Die Tradition der Dalit-Literatur geht weit zurück, auch wenn der Begriff erst 1958 offiziell eingeführt wurde. Entscheidende Anregungen erhielt Dhasal etwa von Baburo Bagul, der sich eines photographischen Realismus bediente, um auf die Zustände aufmerksam zu machen, in welchen die von Geburt an Entrechteten lebten. Neu an den Gedichten Dhasals war der offene Bruch mit Form- und Stilkonventionen. Er beleidigte den herrschenden literarischen Geschmack mit vulgärsprachlichen Elementen. Zwar schrieb er auf Marathi, der offiziellen Sprache seines Bundesstaates Maharashtra, aber er verwendete viele Worte und Ausdrücke, die nur die Dalits gebrauchen. In »Golpitha« etwa paßte er sich der Sprache des Rotlichtviertels an und schockierte damit den mittelständischen Leser.
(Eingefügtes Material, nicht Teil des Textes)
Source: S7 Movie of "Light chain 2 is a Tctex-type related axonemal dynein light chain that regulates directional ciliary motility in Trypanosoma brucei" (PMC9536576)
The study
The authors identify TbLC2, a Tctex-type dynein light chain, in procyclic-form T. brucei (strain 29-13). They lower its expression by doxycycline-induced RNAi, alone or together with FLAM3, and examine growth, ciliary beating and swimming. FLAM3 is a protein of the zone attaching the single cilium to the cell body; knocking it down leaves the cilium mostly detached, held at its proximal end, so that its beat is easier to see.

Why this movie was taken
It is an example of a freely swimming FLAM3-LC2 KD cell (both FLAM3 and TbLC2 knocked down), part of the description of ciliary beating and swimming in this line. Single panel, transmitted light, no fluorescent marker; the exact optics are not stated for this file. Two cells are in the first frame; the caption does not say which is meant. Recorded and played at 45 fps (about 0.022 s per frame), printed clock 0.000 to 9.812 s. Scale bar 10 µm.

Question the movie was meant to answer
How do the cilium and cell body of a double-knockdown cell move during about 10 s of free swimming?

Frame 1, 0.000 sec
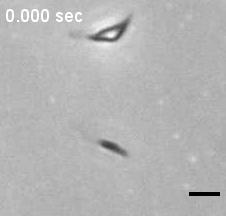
Each *Trypanosoma brucei* cell swims with a single cilium, which emerges from a pocket toward the rear of the body and is normally tethered along the body to the anterior end. Dynein motors slide the axoneme's microtubule doublets past one another to bend it. Waves usually travel from tip to base, pulling the cell forward tip first, while the attached body flexes and rotates with them. TbLC2, as a Tctex-type light chain, probably helps assemble or tune these motors. In earlier work, losing trypanosome outer-arm dynein components favoured base-to-tip beating and poor or backward swimming. Knocking down FLAM3 as well frees most of the cilium, so this movie can show what the beat looks like and how well it still moves the body.

Here the two cells differ in form. One has a slim, compact body about 11 µm long, and a very faint process of similar length leaves one end, most likely its mostly detached cilium. The other is broader and angular, about 16 µm across, with a bright centre and a blurred extension at one end, probably also a cilium. The faintness could come from defocus or from fast movement during the exposure. A single frame cannot yet show whether either cilium is beating, its wave direction, or whether either cell is swimming.

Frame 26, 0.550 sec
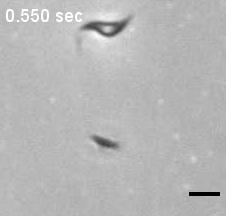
Both cilia are actively moving, but only the slim cell is travelling. Its body advances nearly 3 µm in 0.55 s (roughly 5 µm/s net) with the ciliated end leading, while nearby particles stay put, so bulk flow is unlikely. Progress is uneven: the cell gains about 2.5 µm by 0.31 s, slips back about 1 µm by 0.44 s as the cilium folds back beside the leading end, then regains that ground while the cilium is too faint to follow. Dynein-driven bending therefore persists, and the net pull probably comes from the cilium's proximal attachment. Forward progress would fit tip-to-base waves, but the wave direction is not resolved here.

The broad cell's cilium makes small swings to either side of the body axis until about 0.37 s, then swings to a steep angle within roughly 0.1 s. The ciliated end of the body moves about 4 µm the opposite way, as expected if the cilium's push on the fluid reacts on its base. The far end barely moves, so the elastic microtubule-supported body bends from an angular to a curved outline instead of advancing. That end may be stuck to the glass, or the stroke may simply be unproductive.

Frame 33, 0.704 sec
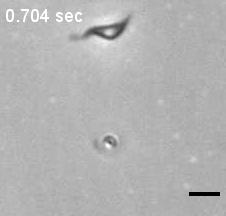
The slim cell stops progressing in the focal plane and pitches upright, so we now look along its long axis. Its roughly 10 µm profile shortens at 0.572 s and is a small ring by 0.594 s, then stays that way while its centre shifts only about 2 µm. The stiff microtubule corset could hardly round up in 45 ms, so reorientation is far likelier than a shape change. A faint process, probably its cilium, reappears in changing positions beside the body. Its beat probably exerts the turning torque, though travel along the optical axis would go unseen.

The broad cell's cilium curls inward, kinks back toward the body at 0.594 s, then swings outward, folding again at 0.660 s before extending. The ciliated end moves about 3 µm against this swing, undoing much of the earlier displacement, while the far end again barely moves. This back-and-forth gives little net transport and keeps adhesion plausible. The bends are too faint to assign a wave direction.

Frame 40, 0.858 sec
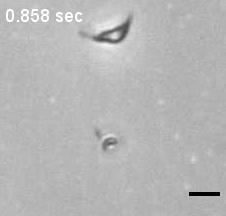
The broad cell's cilium begins another reversing stroke that again bends the body without carrying it forward. The cilium trails level and slightly down until about 0.79 s, then crosses to the other side of the body axis, mostly between 0.814 and 0.836 s. The ciliated end shifts about 3 µm, mainly back toward the far end and slightly against the swing, and the body curves again. The far end steepens but travels only about 1 µm, which fits pivoting near a held point, though tilt could also shorten the profile. This stroke repeats the one seen about 0.4 s earlier, so large swings appear slow and irregular; smaller, faster bends could be missed at 45 fps.

The slim cell stays near upright, rocking rather than swimming in the plane. Its profile lengthens obliquely at 0.726 and 0.792 s, then becomes compact again, with its centre nearly fixed. The cilium is visible beside it in changing positions, so its beat probably drives this rocking.

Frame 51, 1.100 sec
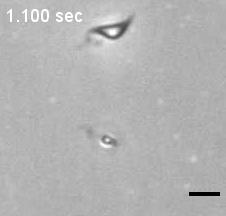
The broad cell's cilium pauses, then reverses, still without carrying the cell anywhere. From 0.858 to about 1.01 s it stays roughly level while the body hardly moves. By 1.056 s it has swung to the other side of the body axis, and the ciliated end has recoiled about 2 µm the opposite way. The far end moves less than 1 µm. The body straightens where it had curved, so the reverse stroke largely undoes the previous one, as expected for reciprocal motion when viscosity dominates. At 1.100 s the cilium looks kinked near its base, but no bend can be followed along it.

The slim cell now pitches rhythmically. Its profile lengthens to about 7-9 µm at 0.880, 0.946, 1.012 and about 1.08 s, with compact or ring-like profiles between, while its centre shifts only 1-2 µm. The tilts therefore recur about every 0.066 s, or 15 times per second. Forward, tip-to-base beating in T. brucei runs at about 15-20 Hz (PMC6737910), so each tilt probably follows one ciliary beat, although three frames per cycle cannot show wave direction or exclude a faster, aliased beat. The cilium stays on one side, changing from hooked to nearly straight, which favours tilting over spinning.

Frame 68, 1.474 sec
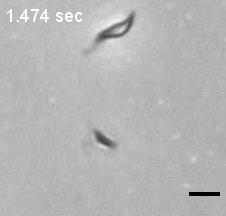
The slim cell tips back into the focal plane but does not resume swimming. Its ring-shaped end-on profile at 1.166 s becomes elongated by 1.232 s and is about 9 µm long at the end, while its centre moves only 1-2 µm. The body then rocks quickly in the plane, by 15-30° within single 22 ms steps. It is steeper at 1.276-1.298, 1.342 and 1.474 s and nearly level between, while the faint cilium hooks, straightens and finally folds to the other side. The rocking supports a beat-driven body. It is too fast and irregular for one slow ciliary cycle of about 0.2 s to explain it.

The broad cell's cilium stays folded beneath its end until about 1.23 s and is hard to see at 1.276 s. It remains folded or blurred beneath the end until about 1.45 s, then extends nearly along the body axis by 1.474 s. During this unfolding the body turns about 18°, the ciliated end shifting 3-4 µm and the far end 1-2 µm the opposite way. Such rotation about mid-body weakens firm sticking of the far end; the narrower bright centre suggests some roll or refocusing.

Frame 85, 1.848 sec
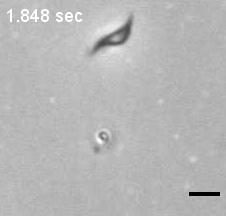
The slim cell turns while pitching rapidly. From 1.540 to 1.782 s its body rotates by a net 55-60°, bringing the ciliated end round toward the side where the cilium hooks beneath it. The turn is not smooth: the tilt jumps to and fro, and ring-shaped end-on profiles appear at 1.694, 1.760 and 1.826 s with longer profiles between. By 1.848 s the cell stands upright. Its centre shifts only about 1 µm, so the beat probably yields torque with little in-plane thrust. The 0.066 s spacing of the rings matches the earlier pitching of about 15 per second, so the same fast beat is probably still driving the body.

The broad cell's cilium folds near its tip at 1.540 s, then forms a bend that moves away from the base. A sharp kink lies 2-3 µm from the base at 1.694 s, slightly farther out at 1.716 s and about 4 µm out at 1.738 s, and the visible cilium is straight for 8-9 µm by 1.782 s. Consecutive frames therefore support base-to-tip propagation for this stroke, as expected if outer-arm dyneins are impaired, although one faint stroke does not establish a habit. The body steepens, flattens and bends again, with its far end nearly fixed, so the cell still does not advance.

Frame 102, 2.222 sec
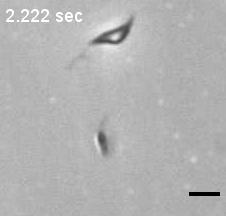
The broad cell's cilium now beats with smaller, faster bend reversals while the body stays nearly still. After the ciliated end recoils about 2-3 µm by 1.914 s, the cilium unfolds from a short bundle to almost straight by 2.024 s. It curves one way at 2.090 s, the opposite way at 2.156 s and back by 2.222 s, when the body flattens slightly. Dynein activity is evidently alternating between sides of the axoneme; the roughly 0.13 s return could be one beat (7-8 Hz), but one cycle cannot establish a frequency, and wave direction is uncertain. These bends largely spare the base, so they probably turn the body less than the earlier large swings, and they still do not move it forward.

The slim cell stays end-on until about 1.94 s, then tips smoothly back into the focal plane. Its profile lengthens steadily from about 6 µm at 1.980 s to nearly 10 µm by 2.156 s, without the rapid pitching seen before. By 2.222 s its cilium projects from the end nearer the broad cell, having earlier lain beside the body. Its centre moves only about 2 µm, so this is again reorientation, probably cilium-driven, rather than sustained swimming.

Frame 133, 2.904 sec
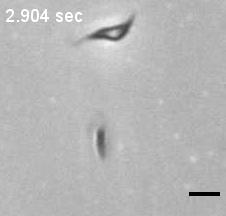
The slim cell's cilium keeps rocking the body without moving it on. Its profile foreshortens once more at 2.332 s and is back in the focal plane by 2.442 s. It then tilts slowly one way at 2.442 and 2.684 s and the other at about 2.59 s, while its centre shifts by about 1 µm. The cilium stays at the end facing the broad cell and is nearly straight at 2.684 s. From 2.750 s it arches over to one side; the body leans 10-15° the opposite way by 2.838-2.860 s, then springs back about 25° within a single 22 ms step. Dynein is clearly still bending the cilium, but the strokes largely cancel. This rocking takes about 0.25 s per cycle, much slower than the earlier pitching, so the beat has probably changed form.

The broad cell goes back to larger strokes. By 2.442 s its cilium has crossed the body axis and curled back beside its base, and the ciliated end recoils about 2 µm the opposite way. The cilium then stays on that side, mostly short and hooked but briefly level, until about 2.86 s before crossing back by 2.904 s, as the ciliated end returns and overshoots. The far end moves less than 1 µm, again giving torque and flexing rather than swimming.

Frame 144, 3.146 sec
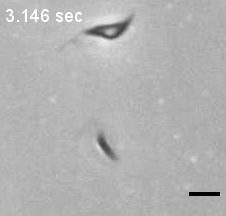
The slim cell's cilium turns the body sharply, and this time the turn is partly kept. With the cilium held out to one side, the body stays nearly unrotated to 2.948 s. The cilium then straightens from roughly perpendicular at 2.970 s to almost in line with the body, and the body swings the opposite way by about 40° by 2.992 s and 55° by 3.014 s, around a point near mid-body. Here the counter-rotation is seen directly, so the straightening cilium supplied the torque. Bending again at 3.058 s accompanies a recoil of about 30°, of which roughly 15° is regained. The centre moves only 2-3 µm overall, mostly during the fast turn and toward the far end rather than cilium-first, so the beat still yields more torque than propulsion.

The broad cell's cilium returns to faster bending: extended at 2.948 s, it curves one way at 3.036 s and the opposite way at 3.058 s, then straightens by 3.102 s. The ciliated end rises, drops and rises again by 1-2 µm while the far end barely moves. The similar postures at 2.948 and 3.146 s could mark one 0.2 s cycle, slower than the possible 0.13 s beat earlier. Wave direction remains unresolved.

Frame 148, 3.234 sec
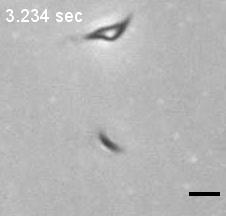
The slim cell's cilium reverses the body's rocking and then flicks it round very quickly. The body barely turns until 3.168 s, steepens by about 12° by 3.190 s and holds there at 3.212 s. It then swings back about 30° within a single 22 ms step. The far end sweeps about 4 µm while the ciliated end shifts about 2 µm the opposite way, so this is mainly torque; the centre moves only about 2 µm. The body also looks more bowed, which could be elastic flexing of the microtubule corset or a tilt. A fast dynein-driven bend probably supplies this kick, but the cilium fades from view beforehand, so the stroke itself is unseen.

The broad cell's cilium keeps its oblique, extended course to 3.168 s, curves at its tip by 3.190 s, and lies nearly level near its base from 3.212 s. The ciliated end recoils about 2 µm against this swing and the far end hardly moves, so this cell still does not advance. Wave direction remains unresolved.

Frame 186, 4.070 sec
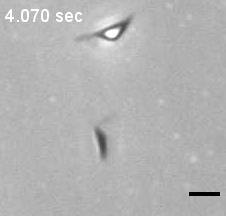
The slim cell's free cilium again drives a large turn, and here its wave direction can be seen. The body first rocks by 20-35°, lying nearly level at about 3.5 s and again at 3.696 s as the cilium swings toward the broad cell's side. It then snaps round by nearly 50° within two frames, to 3.740 s, and keeps turning the same way, by about 95° in all, until 3.960 s. During this turn a sharp bend travels out along the cilium: about 4 µm from the base at 3.762 s, 6 µm at 3.806 s, a hook still farther out at 3.894 s, close to the tip at 3.916 s, and gone by 3.938 s, when the cilium is straight for about 10 µm. That is base-to-tip propagation, the reversed beat favoured when outer-arm dyneins are lost. When the cilium next crosses the body axis by 4.070 s, the body recoils only about 18°, so the strokes are unequal in effect. The centre shifts about 3 µm, mostly sideways, so torque still exceeds propulsion.

The broad cell's cilium alternates between extended and short or folded, rocking the ciliated end by 2-3 µm while the far end stays put. The body shortens and its centre brightens at 3.652 and 4.070 s, which suggests recurring roll or tilt rather than a change in cell shape.

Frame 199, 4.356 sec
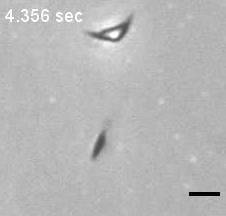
The slim cell's free cilium delivers another sudden turn, much like the one near 3 s. The cilium is bent to one side at 4.114 s, then becomes hooked and faint. Meanwhile the body straightens up by only about 10° and is bowed at 4.158 s. Between 4.224 and 4.268 s the body swings about 40° around its middle, and the cilium is now nearly in line with it. It recoils less than 10° by 4.356 s. The centre stays nearly still, so release of a ciliary bend probably supplies torque but little thrust. The bend lies near the base at 4.070 s and about 3 µm out at 4.114 s, a weak hint of base-to-tip travel, then is lost.

The broad cell's cilium folds to a stub by 4.268 s and extends across the body axis by 4.312 s, as the mid-body shifts about 2 µm toward the nearly fixed far end. By 4.356 s the bright centre narrows and the ciliated end lengthens, consistent with roll or tilt. It still does not advance.

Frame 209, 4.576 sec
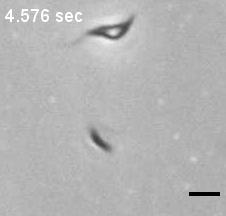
The slim cell's free cilium makes a slow, continuous bend that turns the body about 60°, undoing the sudden turn before 4.356 s and going beyond it. The body pivots little until 4.422 s, then swings steadily to 4.576 s. Meanwhile the faint cilium, at first oblique ahead of the body, sweeps the opposite way until it lies level by 4.532 s and partly folded beside the body by 4.576 s. As it does so, a kink moves outward: the level part before it is about 4-5 µm long at 4.488 s and 8 µm at 4.510 s, and it reaches nearly to the tip by 4.532 s. This stroke again looks base-to-tip. The counter-rotation is what a nearly force- and torque-free swimmer should show when dyneins bend the cilium at its base. The body bows toward the cilium's side, so the load probably flexes the microtubule corset. Its centre shifts only about 2 µm, so the bend still reorients more than it propels.

The broad cell's cilium projects away from the slim cell at 4.422 s, looks short or hooked through 4.532 s, then crosses the body axis and extends by 4.576 s. The ciliated end recoils about 2 µm while the far end stays nearly fixed. The lengthened end at 4.356 s probably included the ciliary base, weakening the roll explanation. The broad cell's wave direction remains unresolved.

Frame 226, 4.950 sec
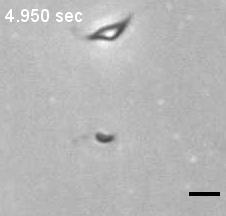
The slim cell's free cilium produces another hold-then-flick turn, this time with pitching. The cilium crosses to the other side of the leading end by 4.620 s and stays folded or hooked there until 4.774 s, while the body keeps a steep tilt, rotating by only 15-20° by 4.818 s. The cilium then becomes very faint, and the body swings back nearly 50° to almost level between 4.840 and 4.884 s. From 4.884 s the cilium is seen again, roughly in line with the body. A folded cilium before the turn and an extended one after it support release of a bend as the kick, although the release itself is too faint to see. The profile shortens from about 9.5 to 6-7 µm and bows, as expected if one end tips out of the focal plane; the corset is unlikely to contract this way. The centre shifts only 1-2 µm.

The broad cell's cilium arches toward the slim cell by 4.708 s, then lies level at 4.752 s with a dark tip, probably a tight or end-on bend. It levels again, folds short, and curls to the opposite side by 4.950 s. The ciliated end drops at 4.752 s, recovers, and drops again by 4.950 s, by up to 2 µm each time. This fits the possible 0.2 s cycle without establishing it. The far end moves about 1 µm or less, so the cell still makes no progress.

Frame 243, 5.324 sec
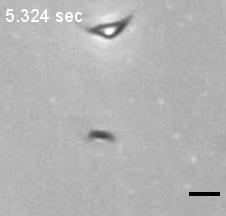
The slim cell's body comes back into the focal plane, then rocks fast with only slight progress. Its profile flickers between 6.6 and 10 µm until about 5.04 s and then stays mostly 8.5-10 µm, which supports the earlier reading that its shortening was pitch rather than contraction. It stays near level to about 5.17 s. Then it flips to and fro by 20-30°, leaning one way at 5.192-5.214 and 5.280 s and the other at 5.236 and 5.302 s, with a matching reversal of its bow. The flips recur about every 0.066 s, like the earlier pitching, so a fast beat of about 15 Hz has probably resumed. The bow is expected if ciliary load flexes the corset alternately, though roll could mimic it. The centre shifts only 1-2 µm toward the ciliated end. The cilium is too faint to link a stroke to each flip.

The broad cell's cilium stays on the side away from the slim cell, hooked at 5.082 s and straighter and oblique at 5.148 s. The ciliated end retracts slightly, then rises by 5.192 s as the cilium flattens. This weak dip falls 0.2 s after the last, but the end then holds still, so a steady rhythm is not supported. The far end remains nearly fixed.

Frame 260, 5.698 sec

So unterschiedlich die politischen und künstlerischen Verdienste Dhasals vom Establishment gewertet werden, so eng gehören sie für den Dichter zusammen. Um das Ziel der sozialen Kämpfe, die Beseitigung der Unzufriedenheit, zu erreichen, sagte er 1982 in einem Interview, sei Dichtung notwendig, denn sie sei ein lebendiger und machtvoller Ausdruck dieser Unzufriedenheit. »Dichten ist Politik«, formulierte er später. Nach dieser Programmatik lebt Dhasal auch als Privatmensch. So äußerte er im Gespräch mit dem Fotografen Henning Stegmüller: »Ich genieße es, mich selbst zu entdecken. Ich bin ein glücklicher Mensch, wenn ich ein Gedicht schreibe, und ich bin glücklich, wenn ich eine Demonstration von Prostituierten anführe, die für ihre Rechte kämpfen.«

In jüngster Zeit verfasste Dhasal Kolumnen für die große marathisprachige Zeitung »Daily Saamana« und arbeitete als Herausgeber von »Weekly Satyata«. Daneben veröffentlichte er die beiden Gedichtbände »Mee Marle Suryachya Rathaache Saat Ghode« (Ü: Ich habe die sieben Pferde des Sonnenkönigs getötet) und »Tuze Boat Dharoon me Chalallo Aahe« (Ü: Das Kind folgt dem Vater, seinen Finger haltend). Für sein schriftstellerisches Werk wurde er mit zahlreichen Preisen geehrt, darunter der Soviet Land Nehru Award (1974), der Maharashtra State Award (1973, 1974, 1982, 1983) und der Staatspreis in der Kategorie Literatur Padmashri (1999). 2004 wurde ihm von der Sahitya Adademi der Golden Life Time Achievement Award verliehen.